后张法预应力混凝土梁曲线钢束锚固损失的精确分析

为了改进后张梁曲线钢束锚固损失计算方法，通过分析钢束微段的平衡，利用变形协调条件及应力连续条件，导出了后张梁曲线钢束锚固损失的精确计算公式。在导出的精确公式的基础上，分析了钢束张拉时的摩阻作用与锚固时的反摩阻作用之间的差别，指出了现行桥梁设计规范中锚固损失计算方法的近似性和不合理性。通过简支梁和连续梁钢束算例，对比了现行桥梁设计规范中的锚固损失计算方法及误差。研究结果表明：钢束锚固时的反摩阻作用小于张拉时的摩阻作用；现行铁路桥梁设计规范中的简化计算方法具有较好的计算精度，而现行公路桥梁设计规范中的简化计算方法会导致很大偏差；按现行公路桥梁设计规范中给出的简化公式计算的反摩阻影响长度可超过精确值70%以上，钢束端部的锚固损失计算值小于精确值30%以上；从简化计算考虑，建议设计公路桥梁时采用现行铁路桥梁设计规范中的反向摩阻计算方法。

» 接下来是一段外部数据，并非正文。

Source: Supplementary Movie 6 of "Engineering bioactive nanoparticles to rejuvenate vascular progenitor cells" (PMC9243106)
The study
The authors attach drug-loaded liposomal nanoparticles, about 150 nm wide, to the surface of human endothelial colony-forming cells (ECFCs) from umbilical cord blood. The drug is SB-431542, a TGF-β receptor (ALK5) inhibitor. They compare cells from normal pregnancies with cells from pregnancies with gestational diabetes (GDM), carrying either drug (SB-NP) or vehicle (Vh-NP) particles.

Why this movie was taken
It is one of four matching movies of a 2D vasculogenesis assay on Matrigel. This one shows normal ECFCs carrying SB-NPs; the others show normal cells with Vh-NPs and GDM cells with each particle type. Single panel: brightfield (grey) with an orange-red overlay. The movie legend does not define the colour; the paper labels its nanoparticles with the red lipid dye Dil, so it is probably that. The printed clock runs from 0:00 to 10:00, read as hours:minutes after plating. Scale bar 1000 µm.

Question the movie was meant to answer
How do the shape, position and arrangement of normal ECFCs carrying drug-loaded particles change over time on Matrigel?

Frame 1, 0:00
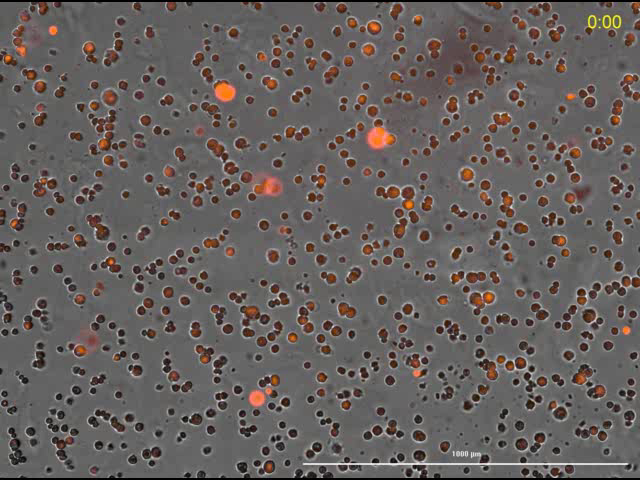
Endothelial colony-forming cells are blood-borne endothelial progenitors that can assemble vessel-like networks from dispersed cells. On Matrigel, a laminin- and collagen IV-rich basement-membrane gel, endothelial cells normally grip the matrix through integrins, spread, pull on the gel and on each other, and join through VE-cadherin junctions into cords that enclose open meshes. TGF-β signalling through ALK5 tends to restrain endothelial migration and proliferation and can favour a mesenchymal shift, depending on dose and context. SB-431542 carried on each cell's own surface should therefore dampen that signal locally; this movie alone, without its vehicle partner, cannot isolate the drug's effect.

At plating, the normal ECFCs are still in their suspension state: nearly all are round with smooth, refractile edges, and none shows a clear protrusion. They lie scattered as singles, pairs and short clusters, probably from settling or incomplete dissociation, since no cords exist yet. Most carry the overlay signal, presumably the Dil particle label, but its strength varies between cells and is weaker toward one edge of the field, which could reflect unequal loading or uneven illumination. The few much larger, intense bodies are probably particle aggregates or heavily labelled clumps, some out of focus. The signal reports particles, not drug release or ALK5 inhibition.

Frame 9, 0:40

Exact Analysis on Anchorage Loss of Curved Tendon in Post-tensioned Prestressed Concrete Beams

In order to improve the calculation method for anchorage loss of curved tendon in post-tensioned beams, the precise formulas for calculating anchorage loss of curved tendon in post-tensioned beams were derived by analyzing the equilibrium of a differential segment tendon and using the conditions of deformation compatibility and stress continuity. Based on the precise formulas derived, the difference between the friction effect in stretching and the reverse-friction effect in anchoring was analyzed. The approximation and irrationality of the anchorage loss calculation method in current bridge design codes were presented. Numerical examples of tendons in a simply supported beam and a continuous beam were provided to compare the calculation methods and errors for anchorage loss in the current bridge design codes. The results show that the reverse-friction effect in anchoring is smaller than the friction effect in stretching, and that the simplified method in current railway bridge code has relatively good precision while that in current highway bridge code may result in large deviation. Moreover, the reverse-friction influence length calculated by applying the current highway bridge code exceeds the precise value more than 70%, and the calculated anchorage loss at the ends of tendon underestimates precise value more than 30%. Therefore, in consideration of simplification, it is suggested that the reverse-friction analysis method in the current railway bridge design code can be applied in the design of highway bridges.